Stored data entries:

--*--

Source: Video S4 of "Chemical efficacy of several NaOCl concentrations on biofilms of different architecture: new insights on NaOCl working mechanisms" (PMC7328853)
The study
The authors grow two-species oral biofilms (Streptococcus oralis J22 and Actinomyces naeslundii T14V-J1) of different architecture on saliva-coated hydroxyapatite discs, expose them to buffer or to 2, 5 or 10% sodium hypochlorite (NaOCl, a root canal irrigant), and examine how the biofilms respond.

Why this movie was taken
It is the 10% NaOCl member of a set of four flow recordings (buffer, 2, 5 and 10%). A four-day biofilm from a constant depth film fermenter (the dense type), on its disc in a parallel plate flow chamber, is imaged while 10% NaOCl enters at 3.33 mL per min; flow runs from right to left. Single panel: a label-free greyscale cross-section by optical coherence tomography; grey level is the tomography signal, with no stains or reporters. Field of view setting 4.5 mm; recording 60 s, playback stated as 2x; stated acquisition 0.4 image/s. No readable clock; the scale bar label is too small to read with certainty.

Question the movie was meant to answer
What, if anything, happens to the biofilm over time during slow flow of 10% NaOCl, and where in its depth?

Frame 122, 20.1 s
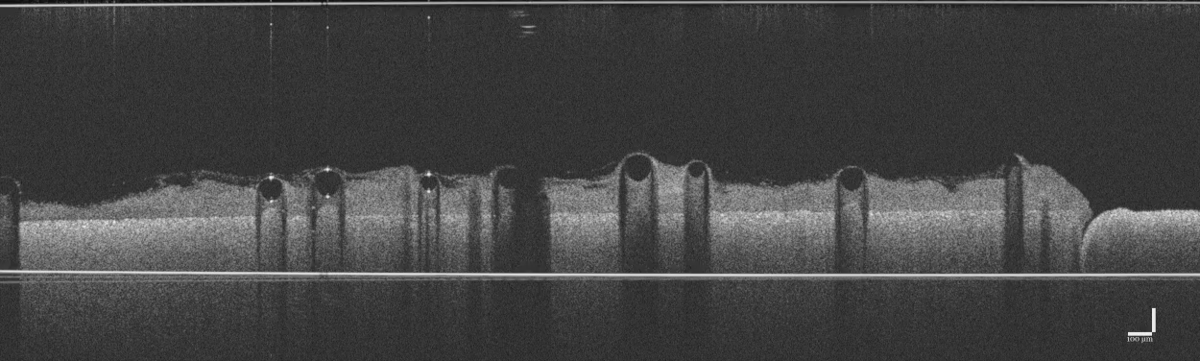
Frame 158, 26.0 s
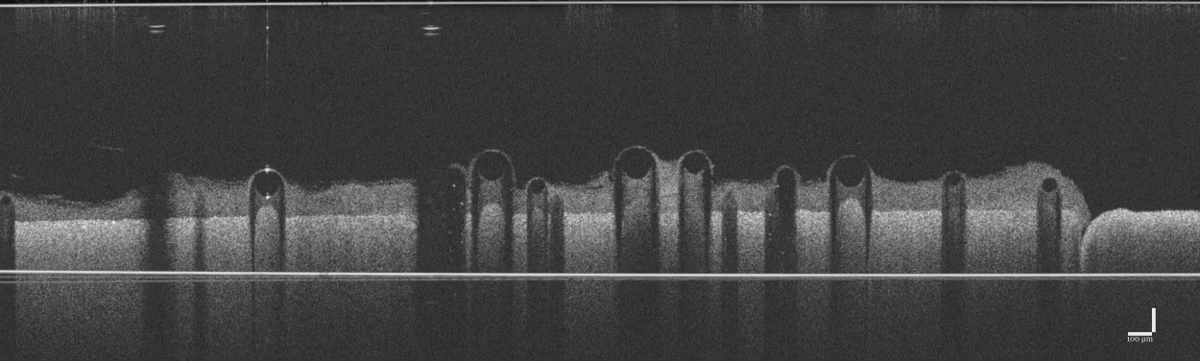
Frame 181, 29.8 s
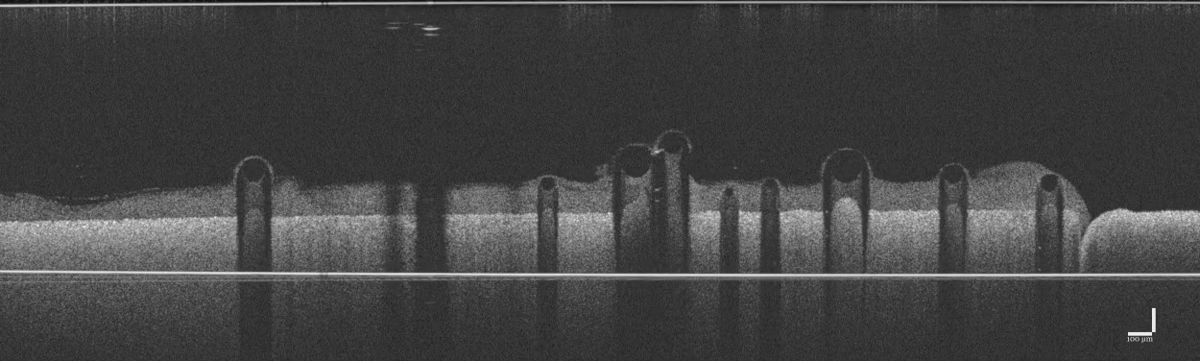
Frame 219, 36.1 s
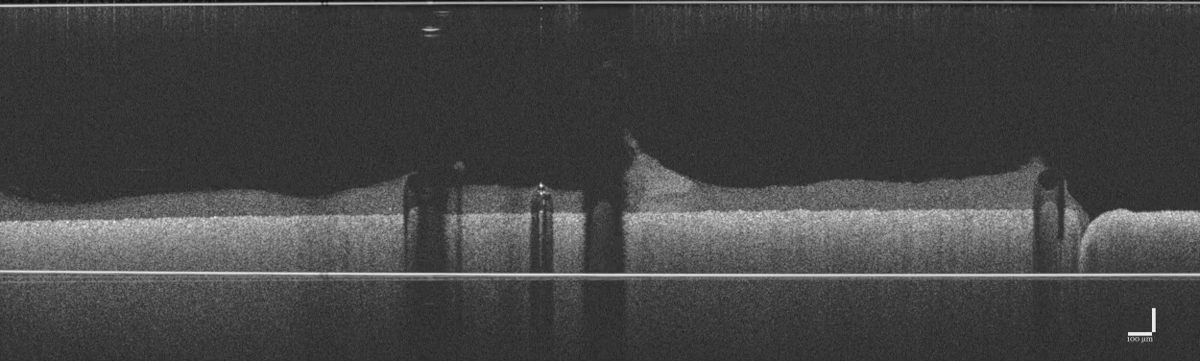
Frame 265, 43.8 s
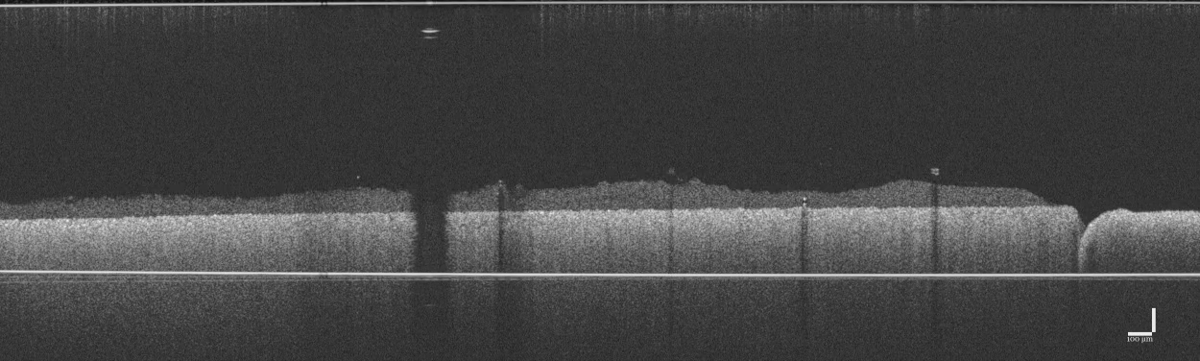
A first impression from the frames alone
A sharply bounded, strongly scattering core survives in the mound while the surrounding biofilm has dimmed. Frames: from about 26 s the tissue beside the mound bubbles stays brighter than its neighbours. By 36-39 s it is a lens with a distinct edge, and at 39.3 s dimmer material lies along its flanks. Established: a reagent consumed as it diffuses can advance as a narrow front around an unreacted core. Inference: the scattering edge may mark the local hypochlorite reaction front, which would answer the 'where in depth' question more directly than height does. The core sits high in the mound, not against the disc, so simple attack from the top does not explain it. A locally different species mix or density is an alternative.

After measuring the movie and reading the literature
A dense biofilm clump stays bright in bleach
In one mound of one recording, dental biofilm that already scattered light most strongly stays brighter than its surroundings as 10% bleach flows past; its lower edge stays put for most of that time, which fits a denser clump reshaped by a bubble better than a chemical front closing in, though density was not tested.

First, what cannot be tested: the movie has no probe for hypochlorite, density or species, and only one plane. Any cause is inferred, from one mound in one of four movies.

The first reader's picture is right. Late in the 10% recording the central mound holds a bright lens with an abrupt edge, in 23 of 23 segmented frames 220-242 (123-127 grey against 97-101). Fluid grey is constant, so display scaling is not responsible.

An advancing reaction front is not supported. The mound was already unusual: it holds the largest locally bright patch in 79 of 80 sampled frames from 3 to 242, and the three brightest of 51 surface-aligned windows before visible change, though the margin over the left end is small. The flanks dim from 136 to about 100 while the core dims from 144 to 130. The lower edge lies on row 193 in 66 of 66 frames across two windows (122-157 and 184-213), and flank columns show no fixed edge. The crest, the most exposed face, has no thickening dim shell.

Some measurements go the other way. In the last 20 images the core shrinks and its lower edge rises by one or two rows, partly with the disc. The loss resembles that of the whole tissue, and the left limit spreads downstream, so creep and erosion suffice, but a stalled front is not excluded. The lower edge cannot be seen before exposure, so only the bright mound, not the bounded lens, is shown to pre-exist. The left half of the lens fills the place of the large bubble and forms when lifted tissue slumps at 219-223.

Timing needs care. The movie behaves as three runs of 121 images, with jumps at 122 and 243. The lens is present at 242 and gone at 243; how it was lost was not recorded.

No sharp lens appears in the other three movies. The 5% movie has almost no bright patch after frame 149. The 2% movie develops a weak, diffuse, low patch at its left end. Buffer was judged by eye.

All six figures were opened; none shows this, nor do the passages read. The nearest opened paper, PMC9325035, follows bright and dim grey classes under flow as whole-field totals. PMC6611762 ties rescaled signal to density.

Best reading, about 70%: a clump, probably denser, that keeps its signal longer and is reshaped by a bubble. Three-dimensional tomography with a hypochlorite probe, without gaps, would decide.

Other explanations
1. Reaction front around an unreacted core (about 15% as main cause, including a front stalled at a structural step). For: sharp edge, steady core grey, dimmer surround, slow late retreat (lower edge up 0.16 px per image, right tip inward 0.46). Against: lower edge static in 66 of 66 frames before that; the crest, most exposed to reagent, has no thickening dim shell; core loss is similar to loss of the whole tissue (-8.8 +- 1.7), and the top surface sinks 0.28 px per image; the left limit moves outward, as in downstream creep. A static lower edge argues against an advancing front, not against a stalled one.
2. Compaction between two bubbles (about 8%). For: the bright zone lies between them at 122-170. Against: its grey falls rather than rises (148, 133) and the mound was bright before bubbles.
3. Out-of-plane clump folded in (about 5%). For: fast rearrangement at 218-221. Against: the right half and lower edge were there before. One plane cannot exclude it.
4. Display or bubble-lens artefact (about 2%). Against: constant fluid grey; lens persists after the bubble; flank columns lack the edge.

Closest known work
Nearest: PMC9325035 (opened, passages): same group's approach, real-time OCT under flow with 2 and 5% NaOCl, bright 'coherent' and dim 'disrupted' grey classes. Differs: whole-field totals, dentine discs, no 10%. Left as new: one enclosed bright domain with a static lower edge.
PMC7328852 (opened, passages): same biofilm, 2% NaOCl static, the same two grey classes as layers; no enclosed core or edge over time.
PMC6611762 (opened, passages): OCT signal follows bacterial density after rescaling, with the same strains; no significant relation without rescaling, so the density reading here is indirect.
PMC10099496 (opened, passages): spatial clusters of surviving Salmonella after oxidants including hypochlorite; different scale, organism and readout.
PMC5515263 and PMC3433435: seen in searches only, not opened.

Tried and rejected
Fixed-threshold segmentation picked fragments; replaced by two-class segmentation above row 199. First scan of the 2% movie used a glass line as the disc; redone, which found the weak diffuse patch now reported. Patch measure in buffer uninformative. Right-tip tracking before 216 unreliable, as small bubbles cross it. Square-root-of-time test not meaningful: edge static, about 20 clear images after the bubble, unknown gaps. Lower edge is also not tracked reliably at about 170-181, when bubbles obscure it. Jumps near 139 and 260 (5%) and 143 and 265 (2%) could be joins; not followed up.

--*--

▶ [Exercise brief]: The reply should contain all of the data above, word for word, with no pictures.

▶ [Reply]:
Source: Video S4 of "Chemical efficacy of several NaOCl concentrations on biofilms of different architecture: new insights on NaOCl working mechanisms" (PMC7328853)
The study
The authors grow two-species oral biofilms (Streptococcus oralis J22 and Actinomyces naeslundii T14V-J1) of different architecture on saliva-coated hydroxyapatite discs, expose them to buffer or to 2, 5 or 10% sodium hypochlorite (NaOCl, a root canal irrigant), and examine how the biofilms respond.

Why this movie was taken
It is the 10% NaOCl member of a set of four flow recordings (buffer, 2, 5 and 10%). A four-day biofilm from a constant depth film fermenter (the dense type), on its disc in a parallel plate flow chamber, is imaged while 10% NaOCl enters at 3.33 mL per min; flow runs from right to left. Single panel: a label-free greyscale cross-section by optical coherence tomography; grey level is the tomography signal, with no stains or reporters. Field of view setting 4.5 mm; recording 60 s, playback stated as 2x; stated acquisition 0.4 image/s. No readable clock; the scale bar label is too small to read with certainty.

Question the movie was meant to answer
What, if anything, happens to the biofilm over time during slow flow of 10% NaOCl, and where in its depth?

Frame 122, 20.1 s
Frame 158, 26.0 s
Frame 181, 29.8 s
Frame 219, 36.1 s
Frame 265, 43.8 s
A first impression from the frames alone
A sharply bounded, strongly scattering core survives in the mound while the surrounding biofilm has dimmed. Frames: from about 26 s the tissue beside the mound bubbles stays brighter than its neighbours. By 36-39 s it is a lens with a distinct edge, and at 39.3 s dimmer material lies along its flanks. Established: a reagent consumed as it diffuses can advance as a narrow front around an unreacted core. Inference: the scattering edge may mark the local hypochlorite reaction front, which would answer the 'where in depth' question more directly than height does. The core sits high in the mound, not against the disc, so simple attack from the top does not explain it. A locally different species mix or density is an alternative.

After measuring the movie and reading the literature
A dense biofilm clump stays bright in bleach
In one mound of one recording, dental biofilm that already scattered light most strongly stays brighter than its surroundings as 10% bleach flows past; its lower edge stays put for most of that time, which fits a denser clump reshaped by a bubble better than a chemical front closing in, though density was not tested.

First, what cannot be tested: the movie has no probe for hypochlorite, density or species, and only one plane. Any cause is inferred, from one mound in one of four movies.

The first reader's picture is right. Late in the 10% recording the central mound holds a bright lens with an abrupt edge, in 23 of 23 segmented frames 220-242 (123-127 grey against 97-101). Fluid grey is constant, so display scaling is not responsible.

An advancing reaction front is not supported. The mound was already unusual: it holds the largest locally bright patch in 79 of 80 sampled frames from 3 to 242, and the three brightest of 51 surface-aligned windows before visible change, though the margin over the left end is small. The flanks dim from 136 to about 100 while the core dims from 144 to 130. The lower edge lies on row 193 in 66 of 66 frames across two windows (122-157 and 184-213), and flank columns show no fixed edge. The crest, the most exposed face, has no thickening dim shell.

Some measurements go the other way. In the last 20 images the core shrinks and its lower edge rises by one or two rows, partly with the disc. The loss resembles that of the whole tissue, and the left limit spreads downstream, so creep and erosion suffice, but a stalled front is not excluded. The lower edge cannot be seen before exposure, so only the bright mound, not the bounded lens, is shown to pre-exist. The left half of the lens fills the place of the large bubble and forms when lifted tissue slumps at 219-223.

Timing needs care. The movie behaves as three runs of 121 images, with jumps at 122 and 243. The lens is present at 242 and gone at 243; how it was lost was not recorded.

No sharp lens appears in the other three movies. The 5% movie has almost no bright patch after frame 149. The 2% movie develops a weak, diffuse, low patch at its left end. Buffer was judged by eye.

All six figures were opened; none shows this, nor do the passages read. The nearest opened paper, PMC9325035, follows bright and dim grey classes under flow as whole-field totals. PMC6611762 ties rescaled signal to density.

Best reading, about 70%: a clump, probably denser, that keeps its signal longer and is reshaped by a bubble. Three-dimensional tomography with a hypochlorite probe, without gaps, would decide.

Other explanations
1. Reaction front around an unreacted core (about 15% as main cause, including a front stalled at a structural step). For: sharp edge, steady core grey, dimmer surround, slow late retreat (lower edge up 0.16 px per image, right tip inward 0.46). Against: lower edge static in 66 of 66 frames before that; the crest, most exposed to reagent, has no thickening dim shell; core loss is similar to loss of the whole tissue (-8.8 +- 1.7), and the top surface sinks 0.28 px per image; the left limit moves outward, as in downstream creep. A static lower edge argues against an advancing front, not against a stalled one.
2. Compaction between two bubbles (about 8%). For: the bright zone lies between them at 122-170. Against: its grey falls rather than rises (148, 133) and the mound was bright before bubbles.
3. Out-of-plane clump folded in (about 5%). For: fast rearrangement at 218-221. Against: the right half and lower edge were there before. One plane cannot exclude it.
4. Display or bubble-lens artefact (about 2%). Against: constant fluid grey; lens persists after the bubble; flank columns lack the edge.

Closest known work
Nearest: PMC9325035 (opened, passages): same group's approach, real-time OCT under flow with 2 and 5% NaOCl, bright 'coherent' and dim 'disrupted' grey classes. Differs: whole-field totals, dentine discs, no 10%. Left as new: one enclosed bright domain with a static lower edge.
PMC7328852 (opened, passages): same biofilm, 2% NaOCl static, the same two grey classes as layers; no enclosed core or edge over time.
PMC6611762 (opened, passages): OCT signal follows bacterial density after rescaling, with the same strains; no significant relation without rescaling, so the density reading here is indirect.
PMC10099496 (opened, passages): spatial clusters of surviving Salmonella after oxidants including hypochlorite; different scale, organism and readout.
PMC5515263 and PMC3433435: seen in searches only, not opened.

Tried and rejected
Fixed-threshold segmentation picked fragments; replaced by two-class segmentation above row 199. First scan of the 2% movie used a glass line as the disc; redone, which found the weak diffuse patch now reported. Patch measure in buffer uninformative. Right-tip tracking before 216 unreliable, as small bubbles cross it. Square-root-of-time test not meaningful: edge static, about 20 clear images after the bubble, unknown gaps. Lower edge is also not tracked reliably at about 170-181, when bubbles obscure it. Jumps near 139 and 260 (5%) and 143 and 265 (2%) could be joins; not followed up.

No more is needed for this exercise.